Definition: Covariance (scalar)

The covariance between two random variables $x$ and $y$ (with joint distribution $p(x,y)$) measures the extent to which they vary together:

$$\text{Cov}[x, y] = \mathbb{E}\!\left[(x - \mathbb{E}[x])(y - \mathbb{E}[y])\right]$$

Expanding and applying linearity (the same steps as for variance):

Computational Form $$\text{Cov}[x, y] = \mathbb{E}[xy] - \mathbb{E}[x]\,\mathbb{E}[y]$$

Covariance Matrix for Random Vectors

When $\mathbf{x}$ and $\mathbf{y}$ are random vectors (column vectors of dimension $D$), the covariance generalizes to a matrix:

$$\text{Cov}[\mathbf{x}, \mathbf{y}] = \mathbb{E}\!\left[(\mathbf{x} - \mathbb{E}[\mathbf{x}])(\mathbf{y} - \mathbb{E}[\mathbf{y}])^\top\right] = \mathbb{E}[\mathbf{x}\mathbf{y}^\top] - \mathbb{E}[\mathbf{x}]\,\mathbb{E}[\mathbf{y}]^\top$$

The outer product $(\mathbf{x} - \bar{\mathbf{x}})(\mathbf{y} - \bar{\mathbf{y}})^\top$ is a $D \times D$ matrix; entry $(i,j)$ encodes the covariance between the $i$-th component of $\mathbf{x}$ and the $j$-th component of $\mathbf{y}$. The notation $\text{Cov}[\mathbf{x}]$ (one argument) is shorthand for $\text{Cov}[\mathbf{x}, \mathbf{x}]$, the covariance of $\mathbf{x}$ with itself.

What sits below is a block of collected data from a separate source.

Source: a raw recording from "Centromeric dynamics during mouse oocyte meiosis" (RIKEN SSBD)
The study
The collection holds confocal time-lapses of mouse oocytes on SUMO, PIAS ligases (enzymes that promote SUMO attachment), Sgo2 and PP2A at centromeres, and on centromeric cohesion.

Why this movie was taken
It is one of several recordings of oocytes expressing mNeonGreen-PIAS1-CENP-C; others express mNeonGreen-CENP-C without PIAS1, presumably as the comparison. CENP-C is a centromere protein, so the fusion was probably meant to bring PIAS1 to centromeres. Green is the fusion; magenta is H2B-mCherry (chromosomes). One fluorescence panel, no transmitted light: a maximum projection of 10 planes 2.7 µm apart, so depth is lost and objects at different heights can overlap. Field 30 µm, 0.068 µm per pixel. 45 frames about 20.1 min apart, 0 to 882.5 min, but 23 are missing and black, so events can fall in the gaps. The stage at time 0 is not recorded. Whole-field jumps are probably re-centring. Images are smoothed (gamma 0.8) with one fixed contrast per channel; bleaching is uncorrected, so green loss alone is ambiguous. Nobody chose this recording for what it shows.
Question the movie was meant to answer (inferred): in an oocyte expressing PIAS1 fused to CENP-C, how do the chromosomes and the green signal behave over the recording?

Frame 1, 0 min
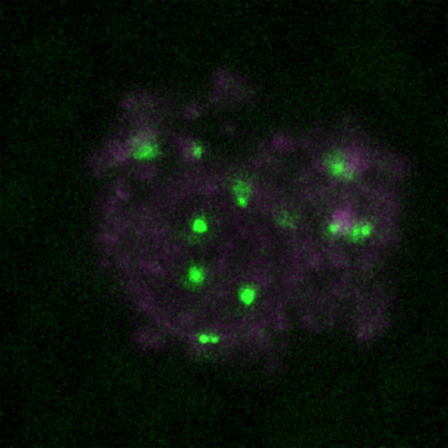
This is the nucleus of a mouse oocyte, probably still intact and in prophase I arrest (the germinal vesicle). H2B-mCherry is spread as a faint haze with denser patches, mostly toward the edge, across a roughly rounded region about 20 µm wide. Within it, a thin H2B rim traces a circle about 13 µm across, which fits chromatin wrapped around the large nucleolus; in mouse germinal vesicles such a ring forms as centromeric heterochromatin gathers at the nucleolar edge (PMC10380668). Companion oocytes imaged with transmitted light show the same rim around a visible nucleolus. This is a germinal vesicle pattern rather than 20 compact bivalents of meiosis I, although no envelope marker confirms it.

In mouse oocytes generally, the envelope breaks down when meiosis resumes, the chromosomes condense, and a spindle aligns the bivalents. Separase then cuts arm cohesin at anaphase I, while Sgo2 and PP2A protect centromeric cohesin so that sister chromatids stay together until meiosis II (PMC5612927). SUMO attachment may influence centromeric proteins, so tethering PIAS1, a SUMO ligase, to CENP-C probably tests what excess local SUMOylation does to chromosome behaviour.

The fusion is already concentrated in about a dozen foci or clusters, several over or beside the nucleolus, some next to dense chromatin and one a clear pair. An oocyte has 40 homologous centromeres, so several foci probably hold grouped centromeres, though projection overlap or incomplete depth could also lower the count. Localisation fits centromeric targeting; it does not show that the ligase is active.

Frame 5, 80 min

4. Independence and Covariance

Recall that $x$ and $y$ are independent if $p(x, y) = p(x)\,p(y)$. We can show that independence implies zero covariance:

$$\text{Cov}[x,y] = \mathbb{E}[xy] - \mathbb{E}[x]\mathbb{E}[y]$$

For the first term, substitute the independence assumption $p(x,y) = p(x)p(y)$:

$$\mathbb{E}[xy] = \int\!\int xy\, p(x,y)\, dx\, dy = \int\!\int xy\, p(x)\,p(y)\, dx\, dy = \int x\,p(x)\,dx \cdot \int y\,p(y)\,dy = \mathbb{E}[x]\,\mathbb{E}[y]$$

So $\text{Cov}[x,y] = \mathbb{E}[x]\mathbb{E}[y] - \mathbb{E}[x]\mathbb{E}[y] = 0$. $\checkmark$

Important caveat: independence implies zero covariance, but zero covariance does not imply independence.

Counterexample: Zero Covariance Without Independence

Let $x \sim \text{Uniform}[-1, 1]$ (so $p(x) = \tfrac{1}{2}$) and define $y = x^2$. Clearly $y$ depends on $x$ — knowing $x$ determines $y$ exactly. Yet:

$\mathbb{E}[xy] = \int_{-1}^{1} x \cdot x^2 \cdot \tfrac{1}{2}\, dx = \tfrac{1}{2}\int_{-1}^{1} x^3\, dx = 0$ (odd function over a symmetric interval)
$\mathbb{E}[x] = \int_{-1}^{1} x \cdot \tfrac{1}{2}\, dx = 0$ (odd function)

So $\text{Cov}[x, y] = 0 - 0 \cdot \mathbb{E}[y] = 0$, even though $x$ and $y$ are completely dependent. Covariance only captures linear dependence; it misses nonlinear relationships like $y = x^2$.